Beyond Single Models: Enhancing LLM Detection of Ambiguity in Requests through Debate

Paper · arXiv 2507.12370 · Published July 16, 2025

Abstract: Large Language Models (LLMs) have demonstrated significant capabilities in understanding and generating human language, contributing to more natural interactions with complex systems. However, they face challenges such as ambiguity in user requests processed by LLMs. To address these challenges, this paper introduces and evaluates a multiagent debate framework designed to enhance detection and resolution capabilities beyond single models. The framework consists of three LLM architectures (Llama3-8B, Gemma2-9B, and Mistral-7B variants) and a dataset with diverse ambiguities. The debate framework markedly enhanced the performance of Llama3-8B and Mistral-7B variants over their individual baselines, with Mistral-7B-led debates achieving a notable 76.7% success rate and proving particularly effective for complex ambiguities and efficient consensus. While acknowledging varying model responses to collaborative strategies, these findings underscore the debate framework’s value as a targeted method for augmenting LLM capabilities. This work offers important insights for developing more robust and adaptive language understanding systems by showing how structured debates can lead to improved clarity in interactive systems.

3.3.2. Multi-Agent Debate (Leader-Follower Protocol)

This condition involved a structured debate between three agents: one designated as the “Leader” and the other two as “Followers”. A two-follower configuration was chosen to establish a stronger consensus mechanism, requiring the leader to convince two independent agents, thereby reducing the risk of premature agreement on a flawed interpretation. The roles were rotated among the three LLM models to ensure that each model acted as a leader for each ambiguous instruction, thus mitigating potential biases associated with a fixed leader. The debate proceeded in rounds, with a predefined maximum number of rounds (e.g., five rounds).

Round 1: Leader’s Initial Proposal The Leader agent received the scenario context and ambiguous instruction, then generated an initial proposal consisting of its reasoning and either a verdict of clarity or a specific clarifying question.
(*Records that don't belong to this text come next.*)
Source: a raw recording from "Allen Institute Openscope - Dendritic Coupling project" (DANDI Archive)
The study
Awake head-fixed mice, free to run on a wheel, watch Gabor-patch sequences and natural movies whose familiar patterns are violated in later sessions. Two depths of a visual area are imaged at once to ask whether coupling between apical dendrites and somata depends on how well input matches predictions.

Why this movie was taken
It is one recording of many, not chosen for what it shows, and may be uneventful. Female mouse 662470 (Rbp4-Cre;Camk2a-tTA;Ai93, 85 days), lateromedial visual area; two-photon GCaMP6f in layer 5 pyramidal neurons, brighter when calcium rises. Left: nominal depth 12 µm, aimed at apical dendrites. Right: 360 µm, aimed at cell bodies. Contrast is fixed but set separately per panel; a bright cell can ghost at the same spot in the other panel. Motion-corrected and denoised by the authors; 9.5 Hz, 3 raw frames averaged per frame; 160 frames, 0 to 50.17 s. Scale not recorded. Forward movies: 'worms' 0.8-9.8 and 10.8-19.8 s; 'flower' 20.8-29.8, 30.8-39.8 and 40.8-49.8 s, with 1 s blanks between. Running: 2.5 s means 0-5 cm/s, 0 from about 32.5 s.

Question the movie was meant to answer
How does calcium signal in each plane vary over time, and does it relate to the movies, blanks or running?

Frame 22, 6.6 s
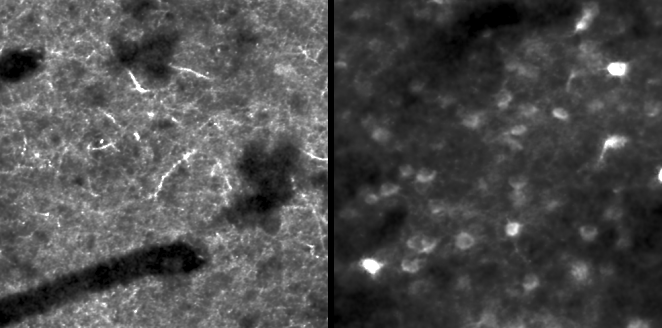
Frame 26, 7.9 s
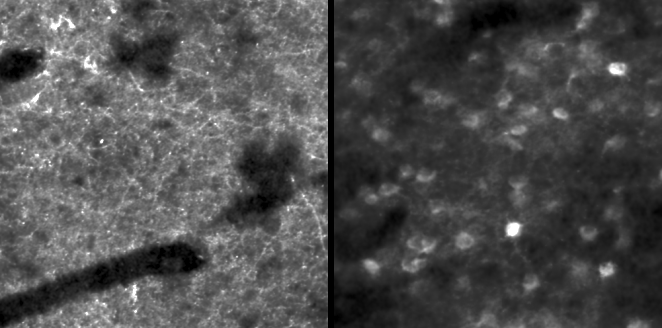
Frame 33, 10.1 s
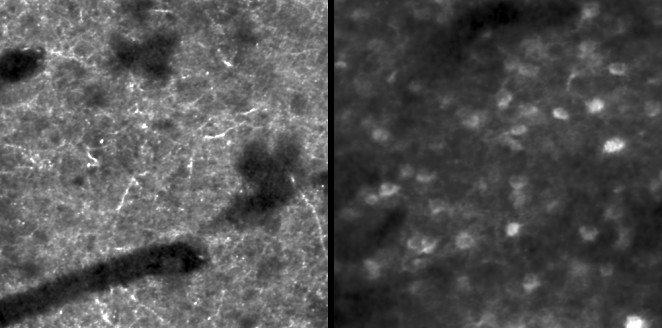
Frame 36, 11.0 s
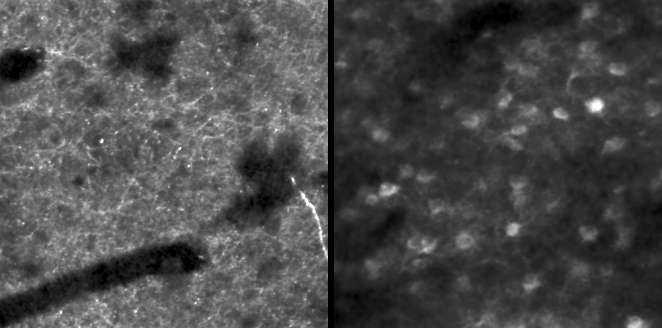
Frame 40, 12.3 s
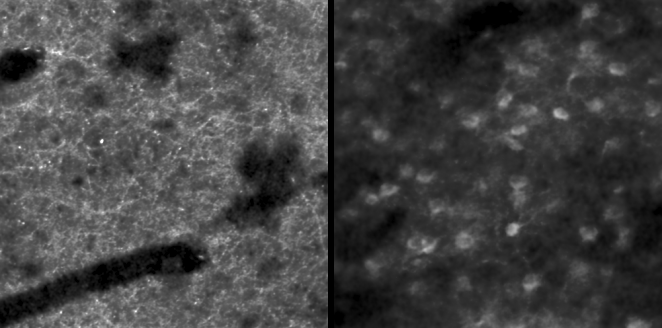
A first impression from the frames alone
Proposed tufts all lie to the left of their somata, suggesting a tilted apical axis that may explain some 'uncoupled' bursts. Seen: in all five proposed pairs the recurring branches lie left of the co-active soma, and often lower. The upper right soma pairs with branches nearer the middle. The lower-right-edge soma pairs with segments at and below the long vessel. The blurred lower-right soma pairs with a short branch below that vessel. The upper soma of 26.8 and 39.1 s pairs with upper-left branches. The cut-off top-edge soma pairs with the left-hand puncta. Two strong somatic bursts with little tuft signal (5.7 and 30.9 s) are in cells near the left side, whose tufts would then fall outside the field. The branch beside the right-hand vessel, which has no soma in view, would belong to a cell beyond the right edge. Inference: trunks may lean relative to the optical axis, or the planes may be offset laterally, so some apparent uncoupling is geometric. Caveat: most paired somata sit at the right or top, so field cropping alone favours leftward partners.

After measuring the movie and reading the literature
Tufts sit sideways from some cell bodies
In one mouse, surface dendrites that light up with a deep cell body tend on average to lie a similar sideways distance from it in three recordings over ten days, shown clearly for only a few individual cells, and the cause and its effect on apparently unlinked activity are untested.

Tracing trunks through a z-stack, the test that would settle this, cannot be done here. Nor did I repeat the population analysis without its best cells. The claim is therefore confined to one mouse and to an average.

A layer 5 pyramidal cell reaches the surface through an apical trunk and spreads a tuft there. Imaging both planes can show coupling only if soma and tuft are both in the picture. The first reader saw co-active branches to the left of their somata and suggested a lean.

The reader's five pairs do not establish it. Cropping alone would put all five left about 8% of the time, and one of the five, the upper-right soma, is both clear and on the common vector. A test that keeps the cropping does show a bias: around 69 somata, tuft-plane correlation peaks about 120 px left and slightly below, beyond shuffles of soma identity (p=0.004) and of time (p<1/61). The leftward asymmetry recurs in 2 of 2 further sessions of this mouse, although one peak is not significant and one session's largest raw peak is on the right. It is missing from 2 of 2 well-sampled movies of other mice; a fourth mouse with 7 ROIs leans left.

Of 12 somata tested singly, 6 exceed the null and 3 of these lie near the vector. Soma (256,104) lights the same branches, about 115 px left and 37-48 px below, in three sessions (r 0.75 and 0.46 against a median of zero). Soma (286,66) repeats in two. Six other somata active in both main and third session did not pass 3 SD. Crosstalk sits at zero offset and was masked; single-plane images averaged over 0.3 s do not shift pixels.

The cause is inferred. Tilt between optical and apical axes is my preferred reading (0.6 if the displacement is real); a lateral offset of the scan planes would look identical, and my trunk-direction measure failed its control.

That geometry explains bursts without tuft signal is untested in substance. The vector, if universal, puts 32 of 69 tuft centres outside the field, but left cells show no difference by one measure and a weak one by another (p=0.08). The 30.9 s burst has branches at the left edge, with other cells active. Soma-only events are ordinary: 39% in traced V1 cells (PMC6974354), the nearest paper opened. What remains new is the displacement estimate itself, useful mainly to analysts of this dataset.

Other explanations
1. Field cropping alone. For: all five pairs left has p 0.08 by cropping. Against: the permutation null contains cropping and is exceeded for asymmetry in 3 of 3 sessions. 0.08.

2. Lateral offset between scan planes with upright trunks. For: gives the same rigid vector; L and R shift differently between sessions by ~20 px. Against: nothing decisive. Low-frequency (vessel-like) plane-to-plane correlation peaks at (-144,+72) and (-136,+64) in two sessions but at (+120,+160), edge of search, in the main one, and vignetting confounds it; it would fit tilt or offset alike. About 0.3.

3. A few coordinated cells or population events dominating the average. For: several events are population-wide (f22, f62, f91); only 3 of 12 tested somata individually fit; leave-out not run. Against: cells 256,104 and 286,66 repeat over days, and the time-shift null keeps co-activity. 0.12.

4. Crosstalk: ghosts sit at zero offset (Z ~10) and were masked; it cannot make a 120 px offset.

5. Data handling. Each panel is a single plane, not a projection, so no z-collapse made the offset. Averaging 3 frames (~0.3 s) can merge near-simultaneous cells and blur pairing, but does not move pixels; denoising likewise (inference). Zero-offset ghosts show both panels share one pixel frame. 'Left' is picture-left only, since the movie may be mirrored or rotated. The 50 s excerpt limits events per cell and could over-represent a few cells.

FOR THE BURSTS: ordinary soma-only events. PMC6974354 reports 39% of somatic events not detected in tuft. Left-side tests: partner strength against soma x rho 0.06, p 0.54; event-linked branch area left 151, right 300 px, p 0.08, rho 0.20, p 0.018, 147 non-independent events; predicted in-field/out-of-field medians 1378/541, 62/0, 142/154. Vessel shadow is another option for (180,226), whose predicted tuft falls on the long vessel (inference).

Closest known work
NEAREST: PMC6974354 (opened, passages): semi-simultaneous soma/trunk/tuft imaging of V1 layer 5. Same: soma-tuft coupling, whole-tuft events; 39% of somatic events not detected in tuft. Differs: each neuron was followed along its trunk and reconstructed from z-stacks, so field geometry does not arise; no population displacement in the passages read. Left as new: a displacement estimated from co-activity alone, in one mouse.
PMC10860604 (opened, passages): same lines, not same neurons; no displacement.
PMC10192216 (opened, passages): 400 µm, 512 px fields; no displacement.
PMC13537764 (opened, passages): L5 tufts and somata in alternate sessions; no soma-tuft displacement in passages.
PMC7001879 (opened, passages): L1 dendrites and somata in barrel cortex; nothing on tilt.
PMC7334021 (not opened): L5 apical length differs between primary and secondary visual cortex.
That an oblique imaging axis displaces upper from lower planes is plain geometry (inference); no paper found measuring it this way.

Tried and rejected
First displacement map without row-noise removal: other2 was dominated by horizontal line noise; fixed in a check. In other3, a check hinted at (-116,+28), Z 4.8; after merging duplicate ROIs and cleaning, its leading peak was (+192,-132), so other mice may have vectors of their own. Shaft-direction measure failed its positive control. Texture axis (-16 degrees) is close to the offset axis (about -21) but the tuft plane has the same axis, so it does not discriminate. Brightest-blob partner per soma was scattered. Cross-session identity was clear for cells A and B only. Cell C and D consensus maps did not reproduce between events (pairwise r 0-0.2). Vessel cross-correlation disagreed in the main movie. Movie other5 had 7 ROIs. Not run, calls exhausted: leaving out the two best cells or the population events; bootstrap of the vector.

Round 1: Follower Evaluation Each Follower agent received the original context, instruction, and Leader’s proposal. Followers were prompted to state their stance (“Agree” or “Disagree”), provide reasoning, and if disagreeing, they could offer an alternative question. Specifically, if the Leader proposed a question, a disagreeing Follower could provide a different one; if the Leader declared clarity, a disagreeing Follower’s reasoning was expected to explain the ambiguity, optionally proposing a question or indicating no alternative was needed. Agreeing Followers indicated no alternative question.

Consensus Check If both Followers agreed with the Leader’s proposal from Round 1, consensus was considered reached, and the debate for that instruction concluded with the Leader’s proposal as the final outcome. Subsequent Rounds (up to the maximum limit) If consensus was not reached, the Leader received all follower feedback. It then synthesized this feedback to generate a new proposal (reasoning and then either a verdict of clarity or a new/revised clarifying question). This new proposal was then presented to the Followers for evaluation under the same protocol. A consensus check followed each follower evaluation phase.